Deterioration and loss of the microscopic connections between brain cells (referred to as synapses) underlies the memory loss and other mental dysfunction seen in Alzheimer disease. The culprit behind all of this damage and destruction is believed to be soluble beta amyloid fibrils. They bind to specific sites on nerve cell membranes (the outer coatings of the nerve cells) in the region of synaptic connections. In so doing, they trigger the production of inflammation and subsequent damage to the tiny nerve cell connections. As they are lost, the nerve cells become functionally disconnected and can't perform the computer-like computations that are the basis for every thought we have.

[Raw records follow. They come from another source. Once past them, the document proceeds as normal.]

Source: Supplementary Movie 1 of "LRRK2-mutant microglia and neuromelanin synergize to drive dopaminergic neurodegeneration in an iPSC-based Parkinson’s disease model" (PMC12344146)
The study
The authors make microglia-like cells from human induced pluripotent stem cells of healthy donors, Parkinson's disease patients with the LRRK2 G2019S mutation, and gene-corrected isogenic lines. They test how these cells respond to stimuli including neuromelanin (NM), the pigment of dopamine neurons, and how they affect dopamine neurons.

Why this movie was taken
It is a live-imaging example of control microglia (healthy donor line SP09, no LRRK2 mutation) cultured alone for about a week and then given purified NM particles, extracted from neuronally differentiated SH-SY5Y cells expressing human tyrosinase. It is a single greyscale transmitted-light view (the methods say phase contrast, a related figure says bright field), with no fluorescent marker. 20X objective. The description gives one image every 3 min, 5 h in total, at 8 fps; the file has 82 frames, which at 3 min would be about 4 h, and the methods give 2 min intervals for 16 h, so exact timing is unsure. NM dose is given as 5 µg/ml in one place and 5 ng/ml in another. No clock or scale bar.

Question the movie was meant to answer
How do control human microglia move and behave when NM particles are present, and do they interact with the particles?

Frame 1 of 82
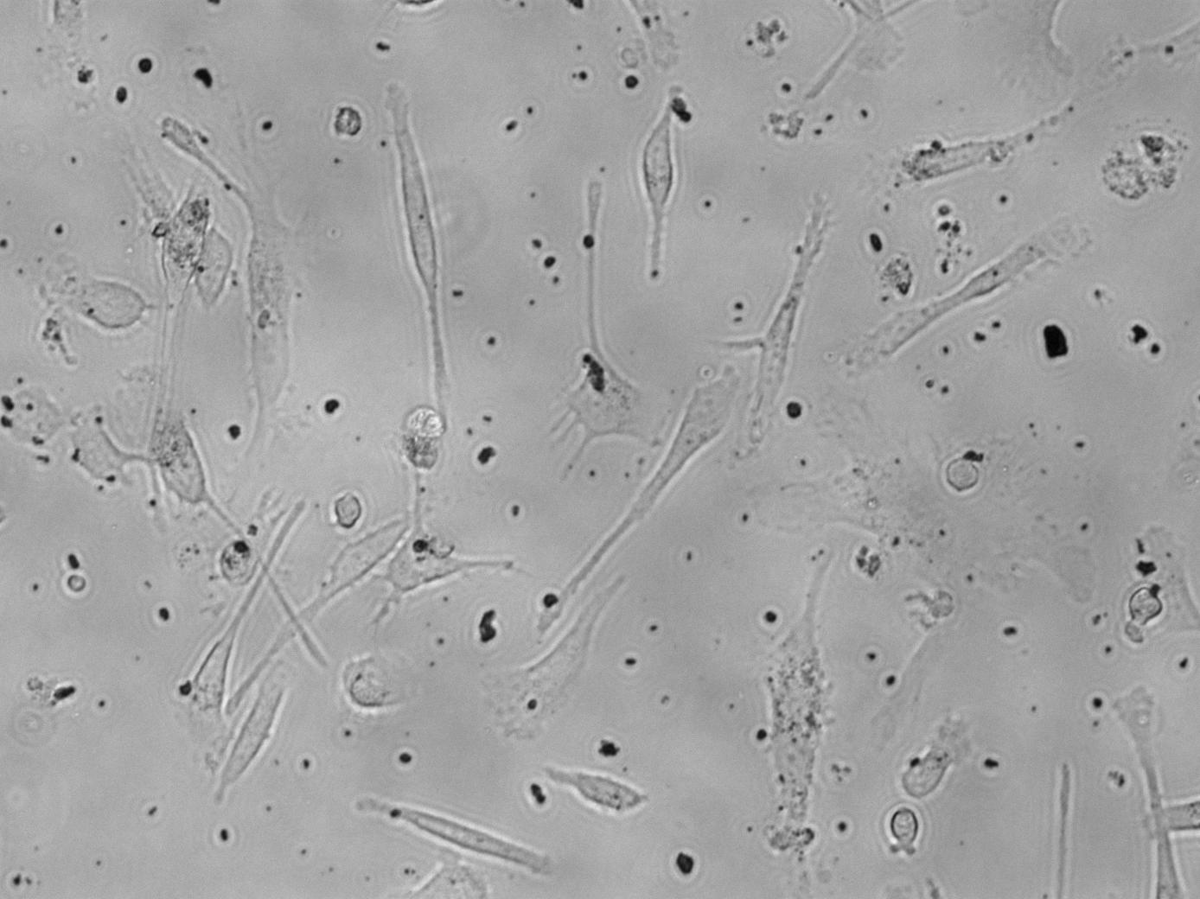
These human microglia, made from a healthy donor's stem cells, are spread out as separate, polarised cells among neuromelanin particles, and some already touch or carry pigment. Microglia are the brain's resident phagocytes. They crawl by pushing out actin-rich protrusions and pulling up the rear, and they bind particles through surface receptors, wrap membrane around them and pass them to lysosomes. Neuromelanin, released when dopamine neurons die, is hard to degrade, so the experiment asks whether control cells find it, engulf it and keep moving.

Most cells here are long spindles with one or two thin processes, and several end in a broad, thin, ruffled sheet, probably a leading edge, which suggests a migratory state; direction needs later frames. Others are flattened and granular, and a few are round, perhaps weakly attached or dying. The pigment absorbs light, so the dense dark grains between cells are most likely free neuromelanin, and plenty remains unclaimed. Some grains sit at process tips, and a cluster lies over the body of a fan-shaped cell with fine spikes, so contact began before this frame. One still image cannot separate swallowed pigment from pigment resting on the membrane; grains that travel with a cell would show capture, though not by itself internalisation.

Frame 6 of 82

This information is not particularly new. However, the observation that a protective mechanism exists that can shield nerve cells from the beta amyloid toxins is. The exciting thing about this finding is that it can prevent the deleterious changes from happening before symptoms develop! The savior in all of this drama is the hormone insulin. It so happens that insulin in the brain prevents the binding of beta amyloid fibrils to the receptors they must interact with to cause damage to the synaptic connections.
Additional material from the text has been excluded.